Individual schools are very interested in ‘live’ data, and the EdTech industry is gradually growing more advanced in allowing live connections to data. The main thing that explains how ‘live’ your data is, is the extraction method used to collect it from the tool or database it sits within.
- Sophisticated tools allow an increasing number of API connections, which essentially are live questions between programs. For example, the Octopus BI platform can ask tools with which it has API access to extract an answer securely, bring that data in, and incorporate it with other data sources.
- ‘Mission critical tools’ schools use that sit on top of databases can be queried directly, and we can write very complex queries to pull the data out that a school needs.
- Finally, we can also use direct data imports, or tools that provide exports such as in a .CSV or an Excel file. For example, when it comes to things like NAPLAN, that data is generally extracted once a year, via a .CSV or a flat file transfer.
Sometimes, the calculation side of data visualization is hidden from a school to reduce complexity, but we believe calculation models and algorithms should be transparent.
For example: when we’re talking about calculating engagement, we measure X, Y and Z, with these weightings. Admins at the school can then switch on and off the different toggles to remove or add different variables.
This is very valuable for increasing understanding and control of data.
Once you’ve extracted and visualized data, where do you put it? Adoption, and frictionless access for staff, is a key consideration for schools. People must be able to access critical data in a way that’s frictionless for them, or in a way that supports an existing business process at the school, such as within a Learning Management System.
Tools like Octopus BI can support all this at once, providing a single platform for all data sources to connect to, with the output stakeholders expect, can access, and understand, such as in school and student dashboards and learner profiles.
With access such as this, an institution’s data strategy can then mature and turn to how to grow the connectivity of systems to make it easier over time for schools to connect to and extract that data, and even integrate new sources seamlessly. Once a school can confidently access and interpret their data, they can then make much better data-informed decisions on key areas like student retention, growth and success, and filling business needs.

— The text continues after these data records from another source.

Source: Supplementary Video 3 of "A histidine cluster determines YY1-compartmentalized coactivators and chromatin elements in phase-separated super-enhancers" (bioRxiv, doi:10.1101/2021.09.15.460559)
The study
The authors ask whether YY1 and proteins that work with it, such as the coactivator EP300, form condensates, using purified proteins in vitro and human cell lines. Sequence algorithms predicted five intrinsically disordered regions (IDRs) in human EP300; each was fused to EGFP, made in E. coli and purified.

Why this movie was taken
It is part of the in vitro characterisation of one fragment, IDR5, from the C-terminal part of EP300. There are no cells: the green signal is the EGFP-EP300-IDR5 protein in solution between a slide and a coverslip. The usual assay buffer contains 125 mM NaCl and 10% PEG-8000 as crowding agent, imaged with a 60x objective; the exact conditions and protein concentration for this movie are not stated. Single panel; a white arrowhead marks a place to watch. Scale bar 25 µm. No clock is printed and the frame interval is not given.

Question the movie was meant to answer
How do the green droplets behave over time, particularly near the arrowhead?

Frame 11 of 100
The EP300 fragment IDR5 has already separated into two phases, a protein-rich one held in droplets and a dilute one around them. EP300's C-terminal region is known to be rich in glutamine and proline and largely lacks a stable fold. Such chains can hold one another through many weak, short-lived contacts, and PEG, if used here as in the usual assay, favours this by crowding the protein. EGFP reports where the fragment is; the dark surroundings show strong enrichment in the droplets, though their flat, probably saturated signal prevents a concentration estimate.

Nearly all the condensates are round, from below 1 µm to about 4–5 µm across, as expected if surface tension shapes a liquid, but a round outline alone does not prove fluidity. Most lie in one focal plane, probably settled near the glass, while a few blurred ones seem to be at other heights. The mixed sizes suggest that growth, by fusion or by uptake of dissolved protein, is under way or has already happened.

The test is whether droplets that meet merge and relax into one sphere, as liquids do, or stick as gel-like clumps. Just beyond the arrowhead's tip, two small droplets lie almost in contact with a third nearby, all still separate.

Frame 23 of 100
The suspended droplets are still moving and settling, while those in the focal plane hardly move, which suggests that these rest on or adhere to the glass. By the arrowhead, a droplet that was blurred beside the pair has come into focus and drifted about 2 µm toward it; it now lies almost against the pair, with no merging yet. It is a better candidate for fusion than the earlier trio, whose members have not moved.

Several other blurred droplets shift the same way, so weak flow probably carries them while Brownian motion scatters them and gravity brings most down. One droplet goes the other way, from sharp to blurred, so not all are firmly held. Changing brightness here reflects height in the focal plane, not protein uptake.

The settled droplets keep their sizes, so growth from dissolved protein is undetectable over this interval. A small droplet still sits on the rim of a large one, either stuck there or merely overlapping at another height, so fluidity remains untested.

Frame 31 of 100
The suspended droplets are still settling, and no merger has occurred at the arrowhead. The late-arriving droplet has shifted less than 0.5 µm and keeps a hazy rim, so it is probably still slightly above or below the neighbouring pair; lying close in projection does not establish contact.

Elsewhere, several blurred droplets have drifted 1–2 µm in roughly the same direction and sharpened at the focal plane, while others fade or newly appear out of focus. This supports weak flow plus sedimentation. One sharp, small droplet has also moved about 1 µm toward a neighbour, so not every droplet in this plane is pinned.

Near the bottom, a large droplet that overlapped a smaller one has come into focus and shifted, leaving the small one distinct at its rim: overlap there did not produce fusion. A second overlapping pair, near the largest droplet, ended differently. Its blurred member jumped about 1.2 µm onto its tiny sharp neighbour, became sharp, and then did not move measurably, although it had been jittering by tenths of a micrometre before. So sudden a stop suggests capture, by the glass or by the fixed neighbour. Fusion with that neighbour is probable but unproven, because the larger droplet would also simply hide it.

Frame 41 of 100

Unification and visibility of data is a huge benefit for institutions and teachers. It provides stakeholders with insights that go beyond the traditional. It can help educators to get a sense of:
- What do I want to know?
- What is the data actually telling me? Is it easy to interpret?
- What do I do about it?
- Where do I need to focus my efforts? Where do I need to act?
Once you have some answers to these questions, you’ll have a much clearer picture of where you’re at and where to focus your time on. By consolidating the information and insights sitting inside your education tech stack, you will streamline your analytics efforts for good.